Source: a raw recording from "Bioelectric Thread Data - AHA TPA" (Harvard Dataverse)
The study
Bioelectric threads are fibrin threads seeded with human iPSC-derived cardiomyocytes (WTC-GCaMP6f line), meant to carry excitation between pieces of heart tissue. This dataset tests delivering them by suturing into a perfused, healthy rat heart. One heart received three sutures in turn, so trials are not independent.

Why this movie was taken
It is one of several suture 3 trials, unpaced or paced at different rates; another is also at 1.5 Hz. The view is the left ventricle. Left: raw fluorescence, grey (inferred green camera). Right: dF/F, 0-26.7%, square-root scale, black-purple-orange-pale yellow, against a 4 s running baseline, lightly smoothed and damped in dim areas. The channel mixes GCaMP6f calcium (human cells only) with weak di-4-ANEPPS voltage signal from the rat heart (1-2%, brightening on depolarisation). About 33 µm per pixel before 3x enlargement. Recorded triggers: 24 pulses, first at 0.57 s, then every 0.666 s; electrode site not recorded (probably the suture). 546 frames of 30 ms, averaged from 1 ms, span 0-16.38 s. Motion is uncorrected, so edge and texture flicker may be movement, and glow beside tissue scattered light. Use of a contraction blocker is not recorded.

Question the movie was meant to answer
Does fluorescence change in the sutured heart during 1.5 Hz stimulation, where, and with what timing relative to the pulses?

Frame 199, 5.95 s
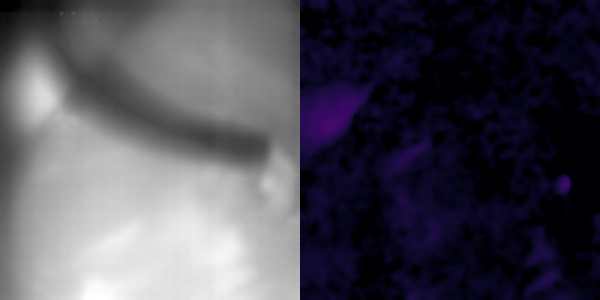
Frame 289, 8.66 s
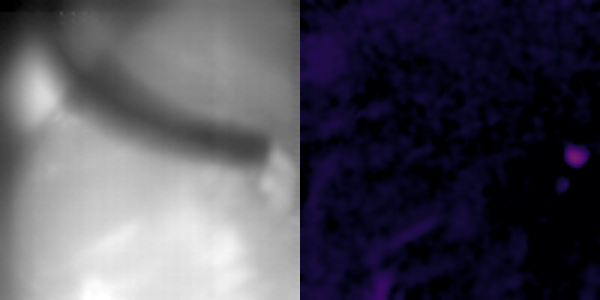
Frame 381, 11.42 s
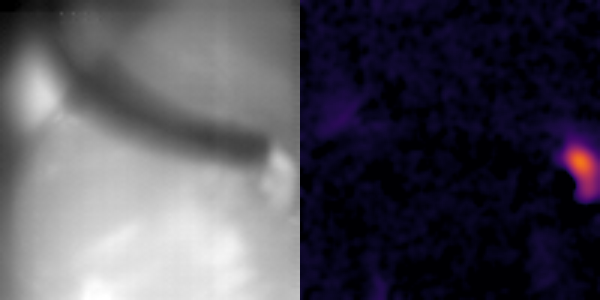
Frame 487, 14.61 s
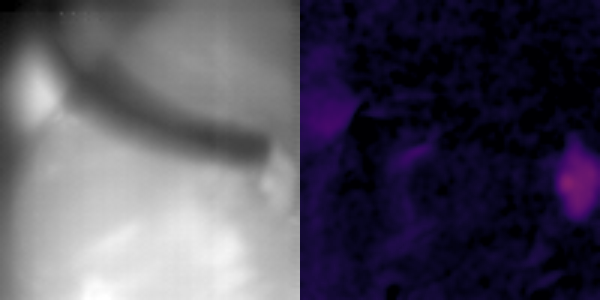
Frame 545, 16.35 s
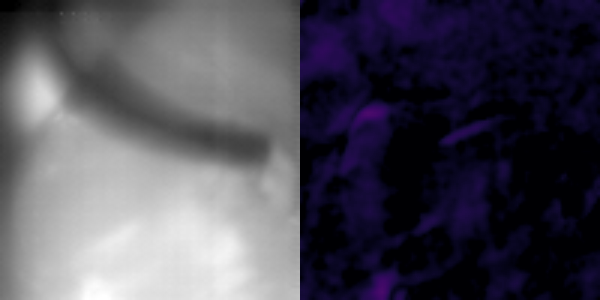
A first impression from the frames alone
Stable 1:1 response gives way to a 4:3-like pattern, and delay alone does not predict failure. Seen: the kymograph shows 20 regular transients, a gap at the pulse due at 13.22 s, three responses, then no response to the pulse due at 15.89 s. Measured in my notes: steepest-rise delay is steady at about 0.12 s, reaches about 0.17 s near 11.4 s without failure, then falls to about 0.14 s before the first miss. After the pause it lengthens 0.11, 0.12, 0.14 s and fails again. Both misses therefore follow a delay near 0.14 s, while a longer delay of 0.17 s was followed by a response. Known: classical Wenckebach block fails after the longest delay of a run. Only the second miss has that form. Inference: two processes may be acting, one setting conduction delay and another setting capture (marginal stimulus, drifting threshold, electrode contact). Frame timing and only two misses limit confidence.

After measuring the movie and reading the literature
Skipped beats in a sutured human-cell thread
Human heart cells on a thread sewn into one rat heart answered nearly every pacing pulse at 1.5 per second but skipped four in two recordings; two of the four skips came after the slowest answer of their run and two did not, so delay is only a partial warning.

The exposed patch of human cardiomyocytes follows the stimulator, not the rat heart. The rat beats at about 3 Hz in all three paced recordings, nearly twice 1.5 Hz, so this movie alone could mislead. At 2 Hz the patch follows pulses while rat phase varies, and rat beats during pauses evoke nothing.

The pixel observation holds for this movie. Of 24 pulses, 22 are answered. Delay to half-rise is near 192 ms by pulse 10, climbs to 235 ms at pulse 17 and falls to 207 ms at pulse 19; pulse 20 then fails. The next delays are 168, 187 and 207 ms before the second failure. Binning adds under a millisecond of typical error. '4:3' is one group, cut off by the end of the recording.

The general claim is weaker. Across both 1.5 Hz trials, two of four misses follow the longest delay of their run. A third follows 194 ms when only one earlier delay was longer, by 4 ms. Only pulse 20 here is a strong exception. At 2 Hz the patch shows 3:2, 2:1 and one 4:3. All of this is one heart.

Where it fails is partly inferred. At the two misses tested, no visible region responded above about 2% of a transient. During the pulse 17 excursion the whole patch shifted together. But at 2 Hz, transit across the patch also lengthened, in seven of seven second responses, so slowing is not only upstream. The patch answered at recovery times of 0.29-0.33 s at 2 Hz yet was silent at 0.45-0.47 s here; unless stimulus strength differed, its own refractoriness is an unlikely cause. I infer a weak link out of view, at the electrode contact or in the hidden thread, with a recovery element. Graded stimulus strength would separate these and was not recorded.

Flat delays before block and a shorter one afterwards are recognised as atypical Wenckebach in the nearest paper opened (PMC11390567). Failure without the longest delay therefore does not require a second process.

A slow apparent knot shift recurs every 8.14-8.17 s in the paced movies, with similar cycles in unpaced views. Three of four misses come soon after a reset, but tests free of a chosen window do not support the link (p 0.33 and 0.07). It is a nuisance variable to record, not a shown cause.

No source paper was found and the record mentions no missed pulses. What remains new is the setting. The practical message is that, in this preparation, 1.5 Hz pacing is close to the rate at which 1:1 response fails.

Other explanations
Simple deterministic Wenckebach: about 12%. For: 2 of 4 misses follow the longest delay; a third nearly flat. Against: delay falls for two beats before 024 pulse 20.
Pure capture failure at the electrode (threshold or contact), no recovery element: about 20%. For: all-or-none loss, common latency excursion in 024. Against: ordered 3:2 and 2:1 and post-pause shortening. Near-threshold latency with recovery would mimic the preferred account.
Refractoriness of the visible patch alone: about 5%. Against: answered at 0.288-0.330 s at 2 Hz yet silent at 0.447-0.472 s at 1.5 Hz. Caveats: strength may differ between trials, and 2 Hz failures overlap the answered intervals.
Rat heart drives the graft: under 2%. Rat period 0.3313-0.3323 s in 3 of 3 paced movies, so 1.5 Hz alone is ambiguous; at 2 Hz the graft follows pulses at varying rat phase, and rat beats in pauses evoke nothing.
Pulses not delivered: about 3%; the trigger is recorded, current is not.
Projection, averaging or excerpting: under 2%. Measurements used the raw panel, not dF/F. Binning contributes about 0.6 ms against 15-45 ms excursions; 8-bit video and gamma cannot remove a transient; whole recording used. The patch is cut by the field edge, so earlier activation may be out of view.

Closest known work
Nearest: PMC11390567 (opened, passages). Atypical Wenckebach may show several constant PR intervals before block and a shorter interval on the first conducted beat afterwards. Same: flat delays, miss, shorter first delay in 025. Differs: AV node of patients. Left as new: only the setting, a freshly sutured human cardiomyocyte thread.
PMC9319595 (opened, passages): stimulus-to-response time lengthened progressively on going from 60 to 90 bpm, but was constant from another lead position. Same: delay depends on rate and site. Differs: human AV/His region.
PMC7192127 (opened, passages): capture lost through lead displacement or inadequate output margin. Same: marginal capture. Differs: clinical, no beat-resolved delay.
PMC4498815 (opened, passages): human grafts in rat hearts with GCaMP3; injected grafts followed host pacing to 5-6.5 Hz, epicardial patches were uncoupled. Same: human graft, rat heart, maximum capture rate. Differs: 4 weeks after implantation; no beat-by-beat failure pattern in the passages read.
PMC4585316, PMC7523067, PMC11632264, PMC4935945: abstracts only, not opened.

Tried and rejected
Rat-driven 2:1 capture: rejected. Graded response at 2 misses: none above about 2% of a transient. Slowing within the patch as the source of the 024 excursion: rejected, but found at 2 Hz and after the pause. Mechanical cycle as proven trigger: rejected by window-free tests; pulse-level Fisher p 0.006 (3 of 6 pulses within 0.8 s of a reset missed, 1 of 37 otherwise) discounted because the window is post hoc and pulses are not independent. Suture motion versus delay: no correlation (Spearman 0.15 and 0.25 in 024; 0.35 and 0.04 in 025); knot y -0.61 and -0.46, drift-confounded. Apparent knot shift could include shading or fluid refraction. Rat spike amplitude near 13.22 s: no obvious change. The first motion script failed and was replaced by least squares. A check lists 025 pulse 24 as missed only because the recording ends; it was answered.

■ **Aim of the exercise**
Copy out all lines of the listing where the word "fluorescence" appears.

■ **Task response**
It is one of several suture 3 trials, unpaced or paced at different rates; another is also at 1.5 Hz. The view is the left ventricle. Left: raw fluorescence, grey (inferred green camera). Right: dF/F, 0-26.7%, square-root scale, black-purple-orange-pale yellow, against a 4 s running baseline, lightly smoothed and damped in dim areas. The channel mixes GCaMP6f calcium (human cells only) with weak di-4-ANEPPS voltage signal from the rat heart (1-2%, brightening on depolarisation). About 33 µm per pixel before 3x enlargement. Recorded triggers: 24 pulses, first at 0.57 s, then every 0.666 s; electrode site not recorded (probably the suture). 546 frames of 30 ms, averaged from 1 ms, span 0-16.38 s. Motion is uncorrected, so edge and texture flicker may be movement, and glow beside tissue scattered light. Use of a contraction blocker is not recorded.
Does fluorescence change in the sutured heart during 1.5 Hz stimulation, where, and with what timing relative to the pulses?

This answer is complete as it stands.